== Segment start ==

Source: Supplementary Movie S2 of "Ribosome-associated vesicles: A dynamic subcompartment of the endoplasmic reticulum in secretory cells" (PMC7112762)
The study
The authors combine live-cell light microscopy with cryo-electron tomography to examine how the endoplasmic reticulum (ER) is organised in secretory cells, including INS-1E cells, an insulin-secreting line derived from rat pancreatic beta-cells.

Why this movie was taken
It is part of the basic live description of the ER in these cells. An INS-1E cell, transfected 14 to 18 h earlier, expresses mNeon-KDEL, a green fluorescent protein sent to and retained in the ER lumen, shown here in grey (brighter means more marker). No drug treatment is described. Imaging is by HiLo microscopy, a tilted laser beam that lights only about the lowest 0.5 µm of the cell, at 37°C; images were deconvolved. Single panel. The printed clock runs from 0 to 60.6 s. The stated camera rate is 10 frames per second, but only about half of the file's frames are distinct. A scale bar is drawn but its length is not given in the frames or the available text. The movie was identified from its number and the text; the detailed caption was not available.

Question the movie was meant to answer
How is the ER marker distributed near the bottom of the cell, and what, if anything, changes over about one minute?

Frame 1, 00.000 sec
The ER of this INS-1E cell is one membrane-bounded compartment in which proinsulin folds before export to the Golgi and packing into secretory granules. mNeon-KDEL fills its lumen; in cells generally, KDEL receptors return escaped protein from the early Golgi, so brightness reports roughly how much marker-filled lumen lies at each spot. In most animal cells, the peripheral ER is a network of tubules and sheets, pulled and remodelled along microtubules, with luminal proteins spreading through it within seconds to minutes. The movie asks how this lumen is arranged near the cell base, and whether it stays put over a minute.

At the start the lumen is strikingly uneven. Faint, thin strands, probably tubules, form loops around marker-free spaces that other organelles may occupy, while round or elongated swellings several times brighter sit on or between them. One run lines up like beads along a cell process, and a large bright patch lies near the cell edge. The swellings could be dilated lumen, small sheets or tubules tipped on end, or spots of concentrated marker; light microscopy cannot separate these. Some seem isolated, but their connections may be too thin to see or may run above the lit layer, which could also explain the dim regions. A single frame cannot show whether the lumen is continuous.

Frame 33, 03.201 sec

== Segment end ==

[Problem details] The entries listed above are to be output exactly. Leave none out.

[Expected answer]
Source: Supplementary Movie S2 of "Ribosome-associated vesicles: A dynamic subcompartment of the endoplasmic reticulum in secretory cells" (PMC7112762)
The study
The authors combine live-cell light microscopy with cryo-electron tomography to examine how the endoplasmic reticulum (ER) is organised in secretory cells, including INS-1E cells, an insulin-secreting line derived from rat pancreatic beta-cells.

Why this movie was taken
It is part of the basic live description of the ER in these cells. An INS-1E cell, transfected 14 to 18 h earlier, expresses mNeon-KDEL, a green fluorescent protein sent to and retained in the ER lumen, shown here in grey (brighter means more marker). No drug treatment is described. Imaging is by HiLo microscopy, a tilted laser beam that lights only about the lowest 0.5 µm of the cell, at 37°C; images were deconvolved. Single panel. The printed clock runs from 0 to 60.6 s. The stated camera rate is 10 frames per second, but only about half of the file's frames are distinct. A scale bar is drawn but its length is not given in the frames or the available text. The movie was identified from its number and the text; the detailed caption was not available.

Question the movie was meant to answer
How is the ER marker distributed near the bottom of the cell, and what, if anything, changes over about one minute?

Frame 1, 00.000 sec
The ER of this INS-1E cell is one membrane-bounded compartment in which proinsulin folds before export to the Golgi and packing into secretory granules. mNeon-KDEL fills its lumen; in cells generally, KDEL receptors return escaped protein from the early Golgi, so brightness reports roughly how much marker-filled lumen lies at each spot. In most animal cells, the peripheral ER is a network of tubules and sheets, pulled and remodelled along microtubules, with luminal proteins spreading through it within seconds to minutes. The movie asks how this lumen is arranged near the cell base, and whether it stays put over a minute.

At the start the lumen is strikingly uneven. Faint, thin strands, probably tubules, form loops around marker-free spaces that other organelles may occupy, while round or elongated swellings several times brighter sit on or between them. One run lines up like beads along a cell process, and a large bright patch lies near the cell edge. The swellings could be dilated lumen, small sheets or tubules tipped on end, or spots of concentrated marker; light microscopy cannot separate these. Some seem isolated, but their connections may be too thin to see or may run above the lit layer, which could also explain the dim regions. A single frame cannot show whether the lumen is continuous.

Frame 33, 03.201 sec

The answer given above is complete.